#### [Task goal]
Of all the entries below, retype only the lines from the one with "Source: a raw" through the one with "Why this movie was taken", exactly as they appear.

#### [Material shown]

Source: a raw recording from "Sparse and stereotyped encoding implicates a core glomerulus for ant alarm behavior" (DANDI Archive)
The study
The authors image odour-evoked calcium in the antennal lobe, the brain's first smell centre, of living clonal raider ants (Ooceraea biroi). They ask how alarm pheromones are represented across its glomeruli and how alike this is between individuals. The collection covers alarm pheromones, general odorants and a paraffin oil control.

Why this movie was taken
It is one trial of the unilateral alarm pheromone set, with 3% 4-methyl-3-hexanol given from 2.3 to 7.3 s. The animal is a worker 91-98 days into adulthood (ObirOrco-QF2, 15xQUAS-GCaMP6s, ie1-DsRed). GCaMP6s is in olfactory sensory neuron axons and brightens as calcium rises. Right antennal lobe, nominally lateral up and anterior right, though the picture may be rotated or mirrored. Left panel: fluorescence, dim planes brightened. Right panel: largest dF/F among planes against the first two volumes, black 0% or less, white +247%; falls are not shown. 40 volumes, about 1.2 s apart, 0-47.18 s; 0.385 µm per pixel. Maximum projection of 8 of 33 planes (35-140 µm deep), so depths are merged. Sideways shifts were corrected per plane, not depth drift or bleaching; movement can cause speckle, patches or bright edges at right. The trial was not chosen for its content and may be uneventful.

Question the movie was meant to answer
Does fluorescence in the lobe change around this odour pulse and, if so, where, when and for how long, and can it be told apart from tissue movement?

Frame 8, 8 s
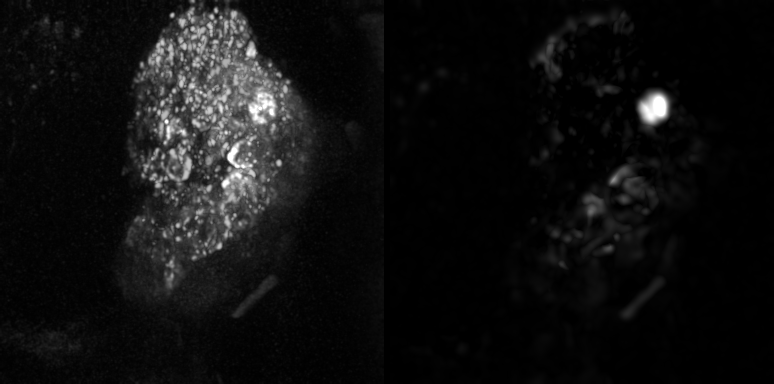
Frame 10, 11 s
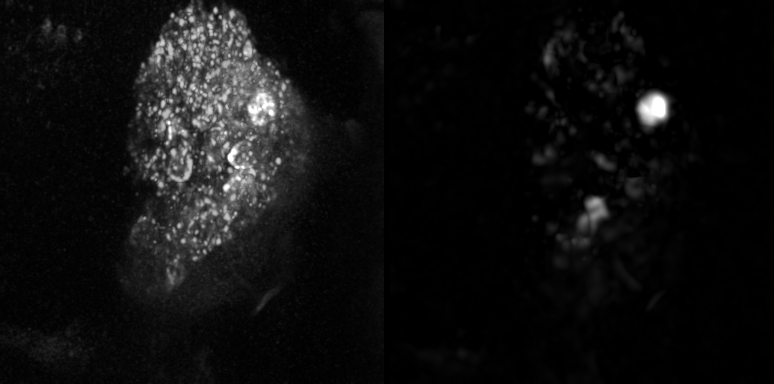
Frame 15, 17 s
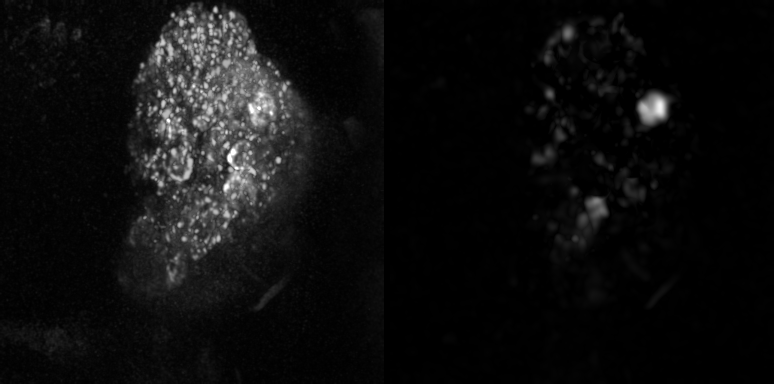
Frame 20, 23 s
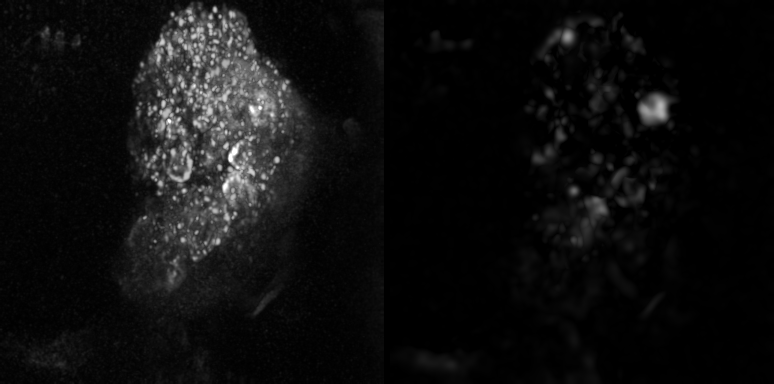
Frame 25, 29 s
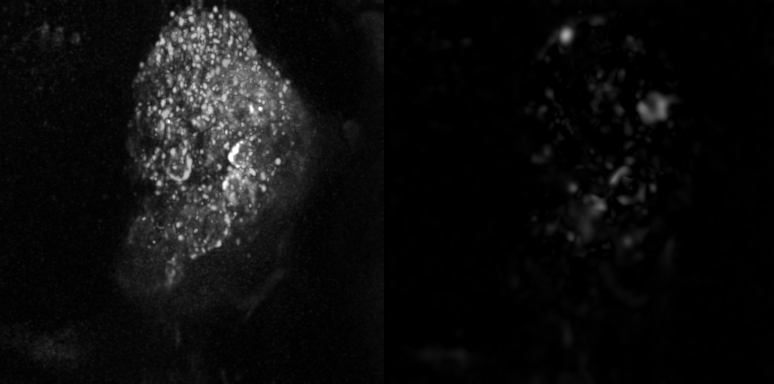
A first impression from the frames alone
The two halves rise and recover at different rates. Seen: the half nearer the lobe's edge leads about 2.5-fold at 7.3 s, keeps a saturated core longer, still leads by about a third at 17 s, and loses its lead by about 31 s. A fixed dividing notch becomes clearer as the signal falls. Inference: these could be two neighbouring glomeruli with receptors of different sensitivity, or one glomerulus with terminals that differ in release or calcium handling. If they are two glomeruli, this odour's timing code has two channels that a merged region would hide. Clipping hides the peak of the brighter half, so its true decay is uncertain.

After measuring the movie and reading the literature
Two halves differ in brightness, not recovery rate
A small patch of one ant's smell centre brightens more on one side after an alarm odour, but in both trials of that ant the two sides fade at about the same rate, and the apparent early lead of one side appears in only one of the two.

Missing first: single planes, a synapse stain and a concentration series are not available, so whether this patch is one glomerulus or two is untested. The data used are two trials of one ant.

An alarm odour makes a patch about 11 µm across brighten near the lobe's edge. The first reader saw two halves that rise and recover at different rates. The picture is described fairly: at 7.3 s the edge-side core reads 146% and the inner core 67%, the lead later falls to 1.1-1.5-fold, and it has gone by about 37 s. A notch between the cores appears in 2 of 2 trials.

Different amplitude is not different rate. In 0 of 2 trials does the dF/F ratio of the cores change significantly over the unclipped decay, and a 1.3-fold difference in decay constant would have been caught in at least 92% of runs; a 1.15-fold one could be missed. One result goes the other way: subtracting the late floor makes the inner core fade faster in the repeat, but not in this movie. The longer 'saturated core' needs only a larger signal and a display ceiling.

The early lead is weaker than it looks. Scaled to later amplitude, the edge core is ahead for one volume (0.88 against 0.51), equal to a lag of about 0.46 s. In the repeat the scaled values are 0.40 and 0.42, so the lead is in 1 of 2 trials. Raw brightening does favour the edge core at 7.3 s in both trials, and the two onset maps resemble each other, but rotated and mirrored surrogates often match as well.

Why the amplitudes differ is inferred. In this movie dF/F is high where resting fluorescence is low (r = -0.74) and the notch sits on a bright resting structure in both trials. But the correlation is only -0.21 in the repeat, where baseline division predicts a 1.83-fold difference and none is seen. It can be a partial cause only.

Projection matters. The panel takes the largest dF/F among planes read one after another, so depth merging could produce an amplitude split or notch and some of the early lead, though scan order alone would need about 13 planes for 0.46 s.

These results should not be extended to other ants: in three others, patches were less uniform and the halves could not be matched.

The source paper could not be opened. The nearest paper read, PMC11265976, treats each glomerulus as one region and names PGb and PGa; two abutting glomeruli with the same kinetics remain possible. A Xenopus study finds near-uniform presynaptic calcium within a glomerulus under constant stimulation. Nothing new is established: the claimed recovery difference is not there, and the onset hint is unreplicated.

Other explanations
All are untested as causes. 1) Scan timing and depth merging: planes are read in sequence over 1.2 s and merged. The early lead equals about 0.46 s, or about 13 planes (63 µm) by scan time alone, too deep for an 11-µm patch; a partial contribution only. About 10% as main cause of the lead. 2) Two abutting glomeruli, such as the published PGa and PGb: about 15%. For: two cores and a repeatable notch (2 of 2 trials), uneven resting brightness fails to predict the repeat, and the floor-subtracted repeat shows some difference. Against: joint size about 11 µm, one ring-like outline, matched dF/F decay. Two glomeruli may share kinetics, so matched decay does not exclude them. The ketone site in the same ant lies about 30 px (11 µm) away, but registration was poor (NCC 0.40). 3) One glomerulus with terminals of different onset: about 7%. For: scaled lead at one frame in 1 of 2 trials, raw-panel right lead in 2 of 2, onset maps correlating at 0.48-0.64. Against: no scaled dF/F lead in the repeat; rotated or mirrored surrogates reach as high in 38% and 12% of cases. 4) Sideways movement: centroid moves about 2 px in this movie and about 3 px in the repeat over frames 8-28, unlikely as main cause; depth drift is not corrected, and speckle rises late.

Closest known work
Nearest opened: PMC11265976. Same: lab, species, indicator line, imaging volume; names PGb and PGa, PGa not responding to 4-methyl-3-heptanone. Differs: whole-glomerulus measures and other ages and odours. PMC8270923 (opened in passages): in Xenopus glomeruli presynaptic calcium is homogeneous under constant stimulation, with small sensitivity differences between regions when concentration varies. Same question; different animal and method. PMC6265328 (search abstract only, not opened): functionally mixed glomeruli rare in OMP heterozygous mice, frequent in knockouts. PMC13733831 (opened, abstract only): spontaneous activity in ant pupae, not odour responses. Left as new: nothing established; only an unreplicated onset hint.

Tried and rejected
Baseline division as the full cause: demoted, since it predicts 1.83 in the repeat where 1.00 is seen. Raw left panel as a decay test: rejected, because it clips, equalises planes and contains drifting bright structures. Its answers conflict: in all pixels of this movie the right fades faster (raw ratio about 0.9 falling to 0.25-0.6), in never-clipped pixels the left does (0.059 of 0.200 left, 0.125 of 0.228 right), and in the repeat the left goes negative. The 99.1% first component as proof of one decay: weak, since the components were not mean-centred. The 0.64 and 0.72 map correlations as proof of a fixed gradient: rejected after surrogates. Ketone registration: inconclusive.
--
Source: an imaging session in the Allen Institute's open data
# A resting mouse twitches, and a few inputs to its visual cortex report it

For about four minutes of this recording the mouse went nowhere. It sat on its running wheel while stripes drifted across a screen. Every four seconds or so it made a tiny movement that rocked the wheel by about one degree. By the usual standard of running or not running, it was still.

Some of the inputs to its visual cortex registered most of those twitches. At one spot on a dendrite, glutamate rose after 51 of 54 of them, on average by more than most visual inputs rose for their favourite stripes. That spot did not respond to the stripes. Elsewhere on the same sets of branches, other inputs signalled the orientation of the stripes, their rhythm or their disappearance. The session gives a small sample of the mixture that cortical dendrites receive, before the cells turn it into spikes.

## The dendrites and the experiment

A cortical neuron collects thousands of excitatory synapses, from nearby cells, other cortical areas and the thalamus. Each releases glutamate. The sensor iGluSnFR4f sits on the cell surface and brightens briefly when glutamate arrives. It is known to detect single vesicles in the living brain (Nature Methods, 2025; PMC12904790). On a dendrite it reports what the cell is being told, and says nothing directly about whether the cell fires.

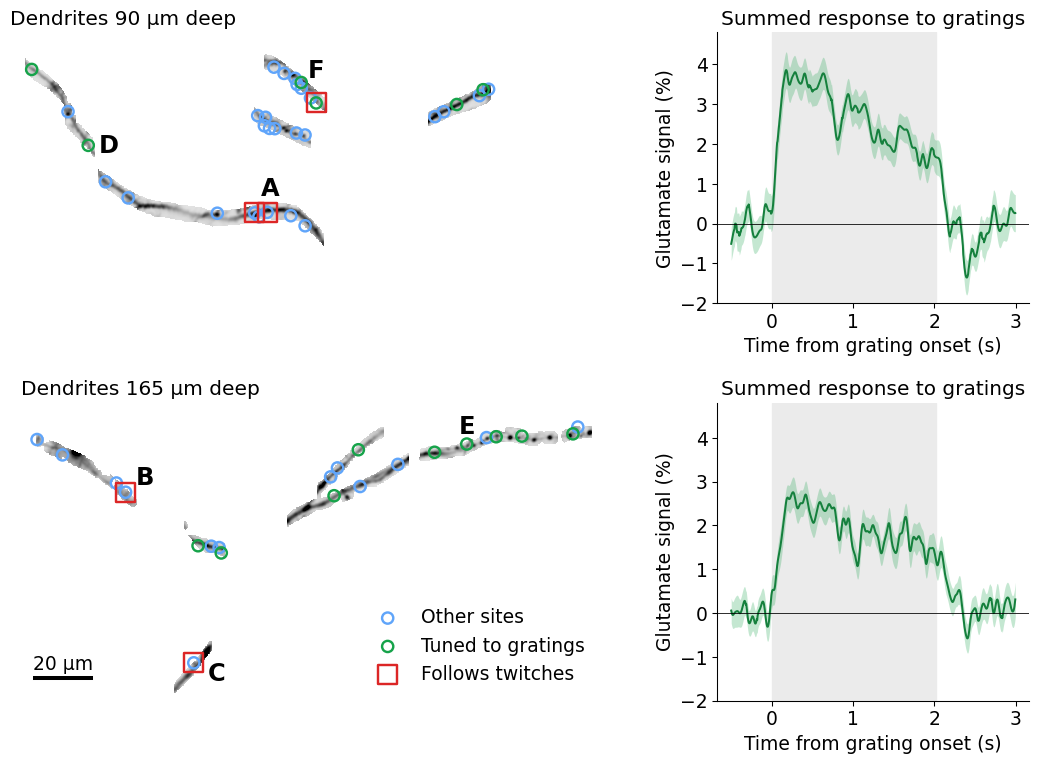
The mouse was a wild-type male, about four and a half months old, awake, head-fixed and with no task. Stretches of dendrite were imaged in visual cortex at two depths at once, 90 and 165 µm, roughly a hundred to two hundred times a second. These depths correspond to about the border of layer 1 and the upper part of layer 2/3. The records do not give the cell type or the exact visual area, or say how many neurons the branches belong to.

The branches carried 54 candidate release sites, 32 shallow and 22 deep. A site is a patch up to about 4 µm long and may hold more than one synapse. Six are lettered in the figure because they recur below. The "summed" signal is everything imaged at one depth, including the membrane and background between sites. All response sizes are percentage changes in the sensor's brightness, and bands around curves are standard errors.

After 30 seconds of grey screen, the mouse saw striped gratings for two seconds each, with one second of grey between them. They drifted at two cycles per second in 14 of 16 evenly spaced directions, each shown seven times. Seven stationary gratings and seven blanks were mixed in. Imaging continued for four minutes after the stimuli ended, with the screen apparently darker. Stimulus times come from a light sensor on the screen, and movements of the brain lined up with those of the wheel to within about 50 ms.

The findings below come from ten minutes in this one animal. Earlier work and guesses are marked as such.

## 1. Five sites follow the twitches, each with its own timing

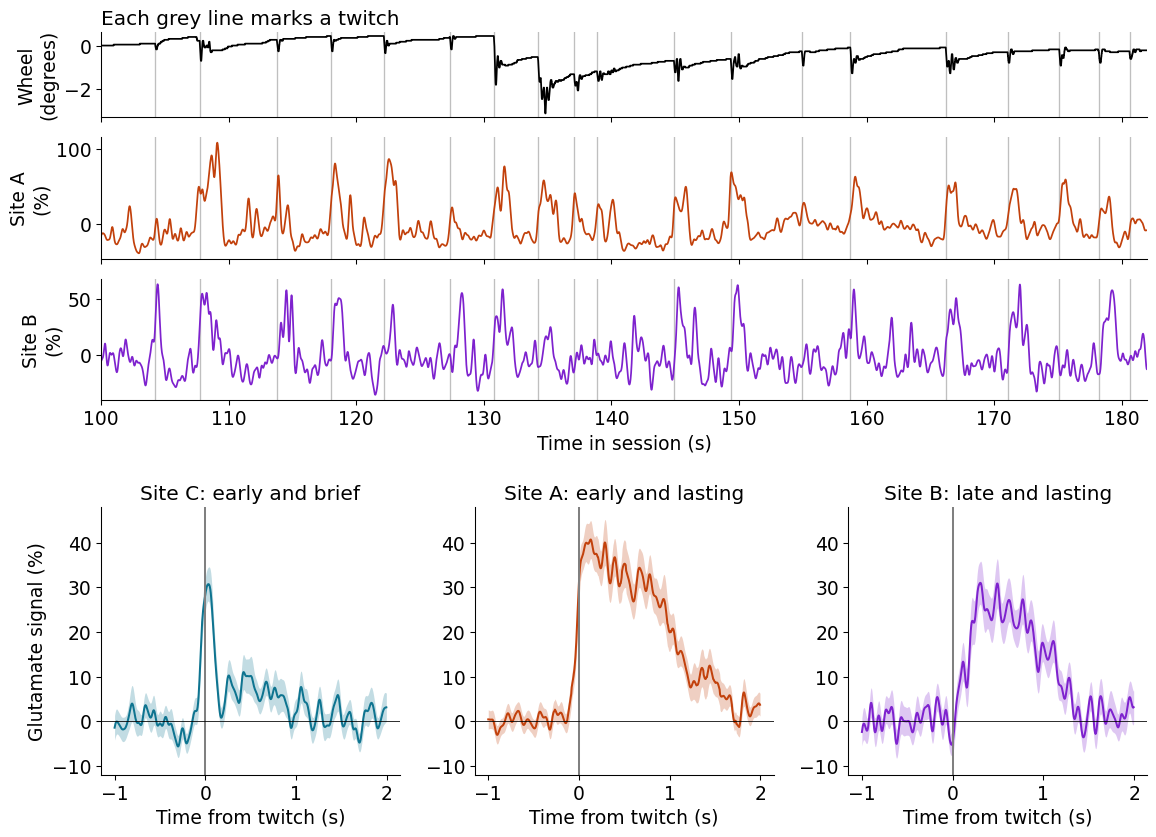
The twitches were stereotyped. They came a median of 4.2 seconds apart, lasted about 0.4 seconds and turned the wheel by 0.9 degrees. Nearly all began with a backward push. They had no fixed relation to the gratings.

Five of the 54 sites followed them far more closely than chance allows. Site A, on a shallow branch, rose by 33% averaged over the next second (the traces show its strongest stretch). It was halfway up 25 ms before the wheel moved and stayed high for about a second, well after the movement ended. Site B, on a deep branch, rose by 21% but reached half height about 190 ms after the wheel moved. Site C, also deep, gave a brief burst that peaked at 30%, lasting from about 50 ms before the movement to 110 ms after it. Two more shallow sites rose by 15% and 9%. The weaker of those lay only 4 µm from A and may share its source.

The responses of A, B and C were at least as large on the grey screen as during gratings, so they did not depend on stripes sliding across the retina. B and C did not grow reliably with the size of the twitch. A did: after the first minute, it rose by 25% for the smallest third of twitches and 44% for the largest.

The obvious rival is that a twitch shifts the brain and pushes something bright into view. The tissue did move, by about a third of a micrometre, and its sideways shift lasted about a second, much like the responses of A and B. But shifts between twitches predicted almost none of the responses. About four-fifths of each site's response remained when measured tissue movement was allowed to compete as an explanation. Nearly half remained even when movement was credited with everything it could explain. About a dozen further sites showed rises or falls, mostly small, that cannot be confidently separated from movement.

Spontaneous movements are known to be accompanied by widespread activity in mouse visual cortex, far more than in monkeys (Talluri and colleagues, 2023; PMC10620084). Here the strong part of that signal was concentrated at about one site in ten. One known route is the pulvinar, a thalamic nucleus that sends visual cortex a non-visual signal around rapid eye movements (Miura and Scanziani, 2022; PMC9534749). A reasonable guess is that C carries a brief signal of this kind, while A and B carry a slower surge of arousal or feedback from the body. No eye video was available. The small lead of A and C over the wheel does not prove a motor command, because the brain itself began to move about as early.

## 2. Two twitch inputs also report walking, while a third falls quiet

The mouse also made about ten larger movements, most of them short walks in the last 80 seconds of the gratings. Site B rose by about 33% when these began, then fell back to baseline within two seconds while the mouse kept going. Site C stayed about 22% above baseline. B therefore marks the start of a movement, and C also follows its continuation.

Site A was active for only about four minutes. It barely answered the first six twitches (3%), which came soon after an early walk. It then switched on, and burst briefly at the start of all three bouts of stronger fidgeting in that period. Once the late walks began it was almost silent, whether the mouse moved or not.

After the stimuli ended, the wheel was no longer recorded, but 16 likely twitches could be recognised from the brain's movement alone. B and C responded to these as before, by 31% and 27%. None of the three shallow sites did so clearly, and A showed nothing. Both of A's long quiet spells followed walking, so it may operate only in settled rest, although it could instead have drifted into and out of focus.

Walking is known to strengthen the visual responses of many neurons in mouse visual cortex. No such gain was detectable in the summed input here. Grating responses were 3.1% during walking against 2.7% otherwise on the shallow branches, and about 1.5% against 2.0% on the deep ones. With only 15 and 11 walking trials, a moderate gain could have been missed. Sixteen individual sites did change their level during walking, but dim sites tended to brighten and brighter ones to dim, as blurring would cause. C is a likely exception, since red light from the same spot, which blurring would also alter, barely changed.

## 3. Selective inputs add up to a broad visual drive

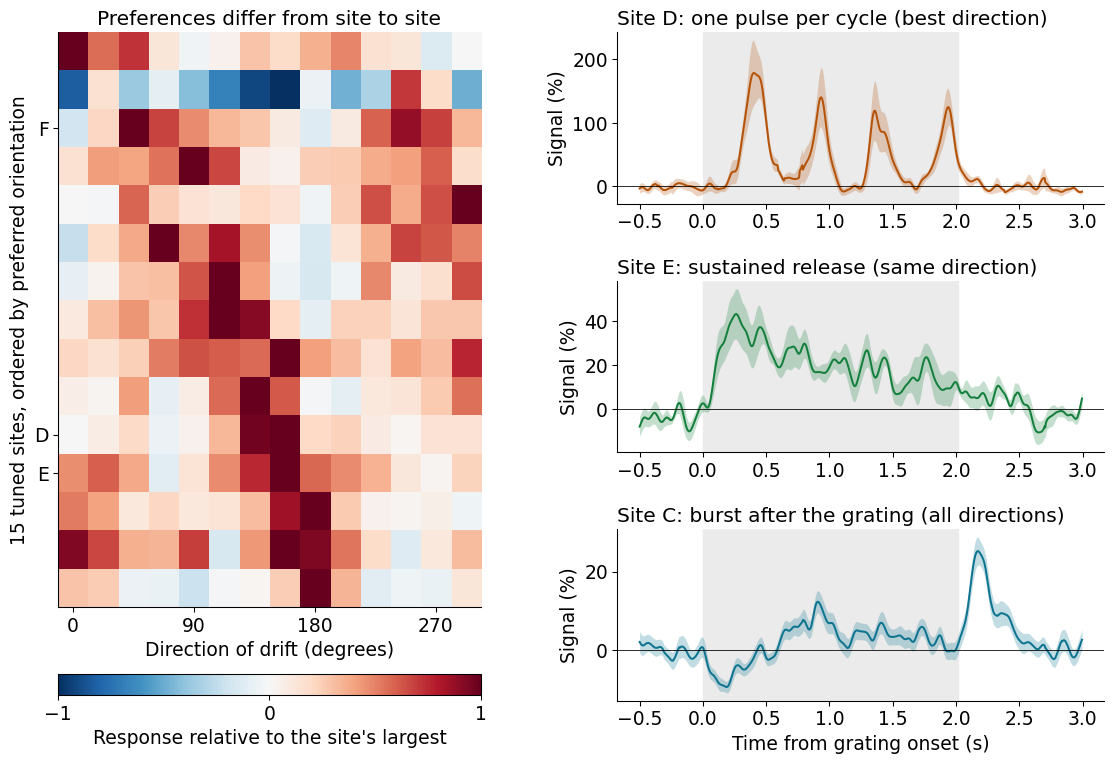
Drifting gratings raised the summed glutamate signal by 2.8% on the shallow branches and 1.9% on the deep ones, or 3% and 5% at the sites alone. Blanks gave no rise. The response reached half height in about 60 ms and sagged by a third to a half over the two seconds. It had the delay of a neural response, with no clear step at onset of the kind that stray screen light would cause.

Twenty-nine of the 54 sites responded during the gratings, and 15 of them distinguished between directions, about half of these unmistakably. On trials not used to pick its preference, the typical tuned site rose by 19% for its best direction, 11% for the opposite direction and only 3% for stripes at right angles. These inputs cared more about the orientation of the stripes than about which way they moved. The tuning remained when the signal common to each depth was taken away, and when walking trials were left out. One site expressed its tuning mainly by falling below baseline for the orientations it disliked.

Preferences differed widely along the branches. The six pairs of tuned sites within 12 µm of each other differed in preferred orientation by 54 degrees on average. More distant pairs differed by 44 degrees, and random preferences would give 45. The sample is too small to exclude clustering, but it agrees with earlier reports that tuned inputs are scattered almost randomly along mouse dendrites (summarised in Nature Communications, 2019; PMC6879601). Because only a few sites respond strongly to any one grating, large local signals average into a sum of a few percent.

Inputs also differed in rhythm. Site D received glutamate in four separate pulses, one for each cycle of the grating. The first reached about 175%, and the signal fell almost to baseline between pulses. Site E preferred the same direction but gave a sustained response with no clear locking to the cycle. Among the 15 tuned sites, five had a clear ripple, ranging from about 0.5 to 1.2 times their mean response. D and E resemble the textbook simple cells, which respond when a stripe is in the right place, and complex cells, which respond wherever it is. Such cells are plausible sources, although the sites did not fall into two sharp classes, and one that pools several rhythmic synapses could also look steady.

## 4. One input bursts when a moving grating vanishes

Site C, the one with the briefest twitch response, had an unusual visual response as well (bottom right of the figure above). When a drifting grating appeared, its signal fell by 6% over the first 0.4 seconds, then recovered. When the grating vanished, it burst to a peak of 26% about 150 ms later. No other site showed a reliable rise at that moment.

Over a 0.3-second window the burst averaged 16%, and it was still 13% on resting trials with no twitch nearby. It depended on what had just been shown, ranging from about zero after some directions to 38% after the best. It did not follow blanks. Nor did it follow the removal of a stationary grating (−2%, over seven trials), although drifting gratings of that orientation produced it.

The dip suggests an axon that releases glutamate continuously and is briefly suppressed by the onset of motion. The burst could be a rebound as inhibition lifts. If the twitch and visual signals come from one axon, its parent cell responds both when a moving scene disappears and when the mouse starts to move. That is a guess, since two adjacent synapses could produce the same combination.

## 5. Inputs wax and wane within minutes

#### [Response]
Source: a raw recording from "Sparse and stereotyped encoding implicates a core glomerulus for ant alarm behavior" (DANDI Archive)
The study
The authors image odour-evoked calcium in the antennal lobe, the brain's first smell centre, of living clonal raider ants (Ooceraea biroi). They ask how alarm pheromones are represented across its glomeruli and how alike this is between individuals. The collection covers alarm pheromones, general odorants and a paraffin oil control.

Why this movie was taken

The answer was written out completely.